In my original draft
of this review, the word count had reached 750 before I had even started
discussing Distortion. I was attempting to address Merritt's ceaseless
referencing, both to the history of popular music and, to an increasing extent,
his own work. I thought this sort of approach would befit the review's
appearance on PA. But then, well, I sort of wrote myself into a corner.
(Whether that approach basically starts out in the corner is another matter…)
So I got over myself and started over.
How, then, does
Distortion stack up? Merritt's wordplay is there in all its finest, as is his
taste for internal rhymes, impeccable arrangements, and memorable melodies. In
addition, the breadth of the music's references continues to impress: "Too
Drunk to Dream" sounds like an homage to a Buddy Holly-era break-up tune, no
matter how abject the lyrics turn; "California Girls" is a scathing, violent,
and hysterical inversion of the Beach Boys' original sentiment, and so on.
Another strategy
would have been to identify each song's antecedents on prior TMF albums; with
Distortion, I think Merritt has turned more inward than before. Underneath each
song, I heard shades and allusions and snippets of earlier TMF tunes. Was that
a bit of "Fear of Trains" in the piano run in the background of "Drive on,
Driver?" Was "Xavier Says" on Distant Plastic Trees? If not, was "Please Stop
Dancing" on Get Lost? Is "Mr. Mistletoe" an even-more-bitter cousin to Hyacinth
& Thistle's "I've Got New York?"
What to make of all
this footnoting? Does it, in the end, matter? At the end of the day, what if
"Old Fools" sounds sort of like something that I'm pretty sure was on Volume 3
of 69 Love Songs? No, it does not, because the doleful observer of "Old Fools"

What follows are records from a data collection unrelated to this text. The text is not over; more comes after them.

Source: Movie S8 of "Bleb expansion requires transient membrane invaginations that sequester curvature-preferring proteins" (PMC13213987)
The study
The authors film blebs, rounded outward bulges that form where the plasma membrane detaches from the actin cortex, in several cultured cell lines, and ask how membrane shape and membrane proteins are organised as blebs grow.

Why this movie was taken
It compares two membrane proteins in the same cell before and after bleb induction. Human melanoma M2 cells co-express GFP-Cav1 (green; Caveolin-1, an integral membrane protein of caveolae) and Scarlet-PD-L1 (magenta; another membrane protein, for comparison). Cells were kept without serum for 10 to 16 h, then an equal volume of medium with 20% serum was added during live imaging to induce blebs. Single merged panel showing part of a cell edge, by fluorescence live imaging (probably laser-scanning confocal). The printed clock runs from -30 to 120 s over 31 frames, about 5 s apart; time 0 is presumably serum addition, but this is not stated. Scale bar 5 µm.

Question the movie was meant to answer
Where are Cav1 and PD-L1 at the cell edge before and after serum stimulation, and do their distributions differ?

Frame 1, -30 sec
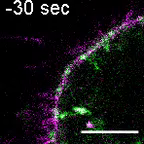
The plasma membrane of this melanoma cell is held against a contractile actomyosin cortex, and before stimulation it is quiescent: the edge runs as a smooth arc with no bleb. M2 cells lack filamin A, which is known to weaken cortical support and make them prone to blebbing. In other work, serum factors such as LPA activate Rho and myosin, raising internal pressure until membrane detaches and bulges outward. A growing bleb needs extra surface, and caveolae, small Cav1-lined invaginations, are one candidate reservoir. PD-L1, a single-pass transmembrane protein, shows how another membrane protein behaves in the same membrane.

The two proteins already differ. Cav1 concentrates in discrete patches along the edge, probably caveolae or clusters of them too small to resolve, whereas PD-L1 lines the edge more continuously, including between those patches. PD-L1 also extends into faint, thin processes outside the cell, probably filopodia or retraction fibres, where Cav1 is scarce. Inward from the edge, Cav1 marks strands and a bright elongated body, some appearing to reach the surface; these could be membrane invaginations or Cav1-bearing endosomes, which one optical section cannot separate. The test is whether either pattern changes as blebs form.

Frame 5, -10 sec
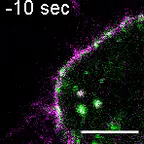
The cell stays quiescent at its surface: the membrane remains attached to the cortex, with only slight changes in contour and no bleb. Several Cav1 patches along the edge persist for 15 to 20 s at nearly the same sites, as expected of caveolae, which in other work are largely immobile at the plasma membrane. PD-L1 still fills the edge between them and the outer processes, which themselves shift or fade.

Traffic inside the cell is much faster. The elongated Cav1 body and its strands are gone within 5 s, and round Cav1 puncta then change places from frame to frame. This weakens the earlier idea of stable invaginations and favours mobile endosomes or tubular carriers, probably motor-driven, although structures leaving the optical section would also vanish. Some puncta carry both proteins, while others are mostly Cav1 or rich in PD-L1, so the two probably share some compartments but not all. This turnover precedes blebbing and is the baseline for judging later changes.

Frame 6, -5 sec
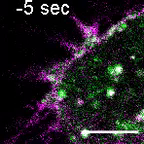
The cell has not blebbed: its new projections taper to points, whereas a bleb would be a smooth, rounded bulge. Within 5 s the smooth edge gives way to a broader, ragged one with several PD-L1-rich spikes, probably filopodia or retraction fibres. Edge, outer processes and internal puncta all change together, and hazy PD-L1 signal appears inside the margin. That fits a shift of the optical section toward the spread, adherent base better than new protrusive growth, perhaps because adding medium disturbed the dish; a real contour change cannot be excluded.

The new view extends the contrast between the proteins. PD-L1 runs out along the spikes, while Cav1 stays mainly along the cell body and at spike bases, with little in the thin distal parts. Cav1 patches can no longer be matched to their earlier sites, so this interval says nothing about their stability, and the replaced puncta are not evidence of faster traffic.

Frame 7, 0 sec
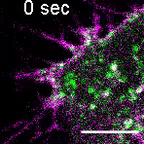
The cell is still not blebbing as the clock reaches zero, presumably the moment of serum addition. Its outer processes remain thin, straight and tapered, some branched, and no smooth bulge has left the edge. PD-L1 now traces several of them farther out; one on the upper side reaches roughly 1.5 µm beyond its earlier visible end, faster than filopodia usually grow. PD-L1 also appears as diffuse speckle across much of the cell interior, as expected if the optical section now grazes the flat basal membrane. Together these strengthen the idea of a continuing focal shift toward the adherent base, rather than a response to serum.

Cav1 still stays mostly at the cell margin and the roots of the processes. Just behind the edge, a Cav1-rich cluster with little PD-L1 has come into view, alongside more small internal puncta. These could be basal caveolar clusters or endosomes, so their appearance does not show Cav1 recruitment.

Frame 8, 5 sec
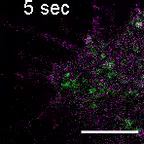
The cell still shows no bleb five seconds after clock zero, and the fading of both proteins at its edge is not evidence that they leave the membrane. Cav1 and PD-L1 dim together across edge, processes and interior, far too fast and uniformly for endocytosis or degradation. The PD-L1-bearing processes remain faintly at their earlier sites, so they have not retracted. The optical section has probably moved further, to or slightly past the adherent base: PD-L1 now forms an even speckle reaching almost to the margin, without a bright rim, as a membrane seen face-on would.

The Cav1-rich cluster just behind the edge stays in place, though its bright spots rearrange, while several brighter internal puncta, including ones carrying both proteins, fade or vanish. This favours a cluster near the basal membrane, perhaps caveolae, with the lost puncta probably endosomes higher in the cytoplasm. Edge enrichment of either protein cannot be judged here.

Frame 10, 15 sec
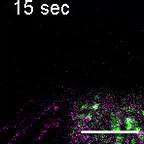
The cell has most likely neither retracted nor blebbed. Both proteins dim further by 10 s, and then its upper part, processes included, goes dark within 5 s. Real retraction would mean the margin withdrawing about 6 µm in that time, yet the signal ends in a gradual, nearly straight fade across cell and background instead of a contracted edge. The focus probably passed below the adherent base and was being restored while the frame was scanned line by line.

Where signal returns, the cell is largely where it was. One Cav1 cluster deeper in the cell stays at the same site from 5 to 15 s and now appears much brighter, so its brightening probably reflects refocusing, not recruitment of Cav1. The contrast also holds: PD-L1 marks several thin processes outside the lower flank, where Cav1 is barely detectable, while Cav1 clusters lie in the cell body, some with PD-L1. The upper edge's response to serum cannot be judged here.

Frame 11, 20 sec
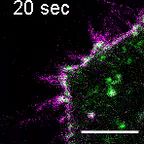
The cell has not blebbed 20 s after clock zero, but its outline has changed. Its whole margin is back within 5 s, with PD-L1-bearing processes still extending from it, which supports loss of focus as the reason for the earlier darkness. Much of the upper and lower flanks now lies about 0.7 to 1.1 µm inside its position at -10 s, while the corner between them lies about where the edge did. Serum-driven contraction between adhesive sites could draw the membrane in like this. However, the outer processes and their roots are also displaced, by about 0.9 µm since 0 s, so movement of the dish or a cut at another height is as likely, and contraction is not established.

PD-L1 again forms a narrow rim and its interior speckle is largely gone, so the optical section probably cuts the membrane side-on, above the adherent base. Cav1 sits in patches along the cell body, several at the roots of processes where PD-L1 is also strong, while PD-L1 continues alone into the distal parts. The margin runs straight or curves inward between these roots, as expected of membrane under cortical tension; a bleb would bulge outward.

Inside, Cav1-rich puncta, some also carrying PD-L1, are probably endosomes; the changed focus prevents tracking them from 15 s.

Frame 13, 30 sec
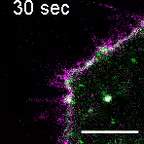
The cell still has no clear bleb. Its margin draws inward by about half a micrometre in 10 s and straightens between the process roots, while PD-L1 in several outer processes fades or becomes fragmented. Early serum-driven cortical contraction could do this, but so could an optical section rising through a sloping cell side, so retraction is not established. At one corner, PD-L1 outlines a faint loop about 1 µm wide outside the margin, with little Cav1. The forked processes seen there earlier make folded or crossing processes more likely than a small bleb.

Cav1 patches on the upper flank and at a lower process root move inward with the margin, so Cav1 has not visibly left the cell edge. PD-L1 still extends beyond it.

Inside, the Cav1 cluster rearranges and is replaced by one bright punctum carrying both proteins. Endosome movement or fusion is possible, but its origin cannot be traced.

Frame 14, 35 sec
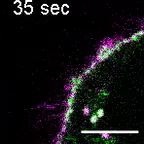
The cell margin loses its scallops and becomes a smoother, thinner, outwardly curved arc, but no clear bleb has formed. The upper flank draws in by about 0.2 to 0.6 µm and the corner by nearly 1 µm, while the lowest part of the lower flank moves outward by about 0.5 µm. Rising cortical tension or pressure could round the edge this way. So could an optical section continuing upward, away from the adhesive roots, which the further fading of the outer processes favours.

The PD-L1 loop at the corner shrinks to a small remnant within 5 s. Blebs usually retract over 1 to 2 min (PMC4632591), so this supports processes over a bleb.

Cav1 now lines much of the body margin alongside PD-L1, still in patches. On the upper flank, PD-L1 forms a compact cap about 2 µm wide outside a Cav1-rich patch. It was already PD-L1-rich at 30 s, so a process root is likely, though an early bleb is possible.

Inside, the single bright punctum gives way to a close pair carrying both proteins, with more PD-L1-rich puncta nearby; splitting cannot be told from new endosomes entering the section.

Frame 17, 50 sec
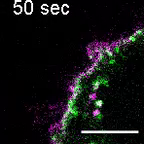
The cell may be starting its first blebs, at two places. The PD-L1 cap on the upper flank widens into a blunt bulge, reaching about 1 µm farther along the edge, mostly between 45 and 50 s. This makes the process root favoured at 35 s less likely. Serum-driven contraction could be pushing detached membrane outward, but PD-L1 fills the bulge instead of tracing a clear rim, so a ruffle or obliquely cut fold remains possible. On the lower flank, PD-L1 also bows outward by up to about 0.9 µm, just outside a line of membrane rich in both proteins, as a shallow detachment there would look.

Cav1 does not fill the upper bulge as PD-L1 does. It stays mostly at the base and in patches just inside the margin, with one small spot of both proteins at the bulge's side. On the lower flank it mostly keeps to the inner line, though one spot of both proteins lies farther out. Mobile PD-L1 may enter expanding membrane while caveolae stay tethered near the cortex; dispersed Cav1 too dim to detect is an alternative.

Inside, one punctum carrying both proteins probably persists, drifting under 1 µm, while its neighbours turn over, so the earlier pair need not have split from one.

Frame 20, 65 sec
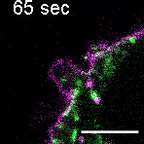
The cell now forms an unmistakable bleb from the corner, a stretch of margin that was smooth at 50 s. The bulge advances about 2 µm by 55 s, adds roughly 0.5 µm by 60 s and then nearly stops, as expected when pressure drives detached membrane out and then eases. PD-L1 first fills it diffusely, then outlines a rounded, hollow rim. The cap on the upper flank barely grows. The lower flank holds a shallow bulge about 1 µm deep, edged by PD-L1, while the straight Cav1 line behind it breaks into scattered puncta by 65 s.

PD-L1 enters the bleb membrane while Cav1 stays mostly along the former margin at its base, where PD-L1 is also present at 55 to 60 s. Both are membrane proteins, so a line there needs membrane. An attached margin overlapping the bleb in depth is one explanation. Another is plasma membrane left or folded inward across the base: in this study's Ba/F3 cells a membrane dye shows such a base line, which breaks into spots within about 12 s. Here too the Cav1 line is interrupted by 65 s, and one small Cav1 spot appears within the bleb, so exclusion is not absolute.

A PD-L1-rich punctum, probably an endosome, moves about 1.5 µm toward the neck between 60 and 65 s; transport or cytoplasmic flow could carry it.

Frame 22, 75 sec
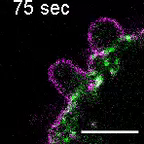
The cell pushes out a second bleb on the upper flank. This one grows from the PD-L1-rich cap's far side, so the cap may have been its precursor. It advances about 1.3 µm by 70 s and 1 µm more by 75 s, reaching roughly 3 µm across. As in the first bleb, PD-L1 fills it diffusely and then forms a hollow rim, probably as the bulge expands into the optical section.

The contrast is now repeated: PD-L1 outlines the whole new rim, while Cav1 stays mainly in patches along the base and at one shoulder, with little on the rim. This favours mobile PD-L1 spreading while Cav1 is retained at the base, either near the cortex or in membrane folded inward there. PD-L1 also marks part of that base, as such a fold would, although attached membrane overlapping at another depth would look the same.

The first bleb keeps its size, and its small Cav1 spot is gone by 70 s. PD-L1-rich signal remains just behind its neck, beside a brighter punctum carrying both proteins, so nothing is seen flowing on into that bleb.

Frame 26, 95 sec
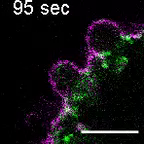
The cell now holds both blebs nearly still for 20 s: neither outline moves by more than about 0.3 µm. Expansion has therefore ended within the first 10 s or so of each bleb's growth, and a plateau follows. In other work, expansion stops after about 10 to 30 s, actin then reassembles under the bleb membrane and pulls it back over 1 to 2 min (PMC4632591), but actin is unlabelled here and no retraction has begun.

The plateau sharpens the comparison. PD-L1 still outlines both rims, while Cav1 remains at shoulders and bases, with only weak signal on the rims. Relative to PD-L1, Cav1 on the rims is about a third of its level along the edge before serum, much the same as in the thin outer processes then. One Cav1 patch at the upper bleb's shoulder stays put throughout. About 40 s after the first bleb emerged, a freely diffusing membrane protein would probably have spread into it, so this favours retention over a mere lag. In this study's HT1080 cells, bleached Cav1 at a bleb base regains only about a quarter of its signal in 33 s, which fits slow exchange. Cav1 becomes interrupted across the upper base, so a continuous barrier is unlikely.

Beside that shoulder, PD-L1 haze strengthens outside a Cav1-bearing margin by 90 to 95 s, possibly another bleb starting. Behind the first neck, the paired Cav1 and PD-L1 puncta give way to diffuse speckle between 85 and 90 s, by dispersal or by leaving the section.

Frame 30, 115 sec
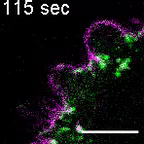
The cell still holds the upper bleb nearly fixed, while the first bleb may be starting to relax or retract. The first bleb keeps its outer reach, but its upper side sinks by about 0.4 µm between 95 and 115 s. Actin regrowing beneath the membrane could cause this, but so could a small focal change.

Cav1 still does not populate the rims; instead it builds up behind the upper bleb. Its shoulder patch persists, the base patches brighten and partly merge, and a deeper cluster nearly doubles in area, becoming curved and then beaded. PD-L1 is weak in that cluster. Membrane folded inward at the base and rich in caveolae could look like this, since Cav1 accumulates at such folds in this study's HT1080 cells; endosomes gathering or drifting into the section are an alternative. Behind the first neck, Cav1 does the opposite and fades steadily without appearing on that bleb, which argues against simple spillover, though it could have left the section.

PD-L1 beside the upper shoulder becomes a faint patch separated from the margin, so a third bleb there remains unproven. On the lower flank, PD-L1 broadens and the margin advances by up to 1 µm from about 105 s; its ragged outline fits a ruffle or an obliquely cut bulge.

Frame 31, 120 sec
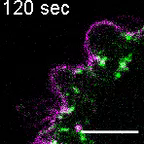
The cell ends the movie with both blebs still inflated. The first bleb's PD-L1 rim is clear again around the upper side, but that side stays flattened, about 0.4 µm lower than at 95 s, and the bleb's area is only about 5% smaller. Slow early retraction is therefore possible, but it is too small to separate from a change of focus. A few Cav1 puncta reappear behind its neck, although overall Cav1 there stays at less than half its level at 75 s.

PD-L1 traces the upper bleb as a thin, nearly continuous rim, while Cav1 stays in patches at its base and shoulder. The base patch becomes smaller and the deeper cluster lengthens without Cav1 spreading onto the rim. Beside the shoulder, PD-L1 forms a faint arc about 1.5 µm outside the margin, which makes another, partly out-of-focus bleb more likely.

Before serum, both proteins shared the main cell edge; on bleb membrane they separate, much as they already did on thin processes. Cav1 is probably held in caveolae, near the cortex or in membrane folded inward at the base, while PD-L1 moves outward, although neither tethering nor diffusion was measured in this one cell.

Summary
The cell begins with its plasma membrane held against the cortex. At -30 s Cav1 forms patches, probably caveolae, along a smooth edge that PD-L1 lines more continuously, extending into thin outer processes. From about -5 to 15 s, probable focal shifts hide the edge, so any earliest serum response is lost. By 20 to 35 s the margin is visible again, unblebbed but about 1 µm further in along much of its length, by contraction or by a displaced section. At 50 s a PD-L1-rich cap widens and the lower flank bows out slightly. A clear bleb then leaves the corner by 55 s, and a second rises from the cap by 70 to 75 s. Each expands within roughly 10 s and then nearly stops, as expected if serum-driven contraction raises pressure, membrane detaches and the pressure eases. PD-L1 outlines both rims while Cav1 remains mainly at bases and shoulders. Both blebs are still inflated at 120 s, the first slightly flattened. Cav1 builds up in clusters behind the second bleb but fades behind the first. Pressure, actin and tethering were not measured.

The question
Yes, the distributions differ, most clearly after blebbing. Before serum (-30 to -10 s), both proteins occupy the cell edge, Cav1 in patches and PD-L1 continuously and in outer processes. On blebs (65 to 120 s), PD-L1 follows the whole rim, whereas Cav1 stays largely at the base, shoulders and deeper clusters; relative to PD-L1, it is about a third as strong on the rims as on the earlier edge. The frames at 75 and 120 s show this best. The movie answers clearly where the proteins are in this cell, but only partly whether serum or blebbing changes them: it shows one cell, no control addition and shifting focus. It does not show why Cav1 stays behind.

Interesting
1. Cav1 persists behind detached membrane (75 s), with some PD-L1. Membrane proteins need membrane there: plasma membrane folded inward at the base, overlapping attached membrane, or internalised caveolae. Folding is favoured by the study's other movies, where a dye and electron microscopy show membrane tubes at bleb bases in Ba/F3 cells and Cav1 accumulates there in HT1080 cells. For this M2 cell the position is clear, the cause uncertain. Fast volumetric imaging with FBP17, cavin, a cortical actin marker and a membrane-impermeant surface dye could separate these.

2. Both blebs emerge near sites where PD-L1-rich processes or their roots stood at 30 s. Processes might supply membrane or mark weak cortical attachment. Confidence is low, because focus changed and two blebs could coincide by chance. Volumetric imaging of many cells, comparing bleb sites with randomised edge positions, would test this.

3. Cav1 is already scarce in thin processes before blebbing (-30 s), and its level relative to PD-L1 is much the same there as on bleb rims. Its exclusion may therefore not be specific to blebs; caveolae may simply not enter outward protrusions. Confidence is moderate, as dim Cav1 could be missed. Normalising Cav1 to a general membrane dye, and testing a non-caveolar Cav1 mutant, would help.

almost makes me cry every time. And the same goes for "I'll Dream Alone," in
all its melodramatic beauty. That song makes me want to get a barstool and a
mic and start telling you about a girl I knew in college, which is why it's my
favorite on the album. And what about the goofy-at-first-glance "The Nun's
Litany?" Well, it's been a while since a song made me laugh and then want to
look back on life and wonder about what could have been. And "Courtesans" –
rarely has a song so successfully taken a gimlet-eyed look at an entire
vocation while pulling on your heartstrings so consistently.

Also, does it matter
that I've avoided the whole distortion thing on Distortion? Well, I'd argue
that the distortion is sort of beside the point; it is what it is. In its weird
way it's both entirely integral to the album, and yet, unnecessary, and this
may be where Merritt trips himself up: his clinicism. I remember Merritt once
discussing the equivalence of sounds generated by different sources; that is –
permit me to butcher his point here – an electrical guitar shouldn't, on some
level, be considered any differently than an acoustic guitar or a synth. All
three generate waves, after all. From this point of view, experimenting with
sounds becomes just that: an experiment. And so, the loud songs aren't really that
loud – they're "loud." It's to Merritt's credit that he taps such a deep well
of real feeling, in spite of each song being held at arm's length. Of course,
it's that the songs are at war with themselves that makes me love it in the
first place. It's why it's a Magnetic Fields record in the first place, and a great one at that.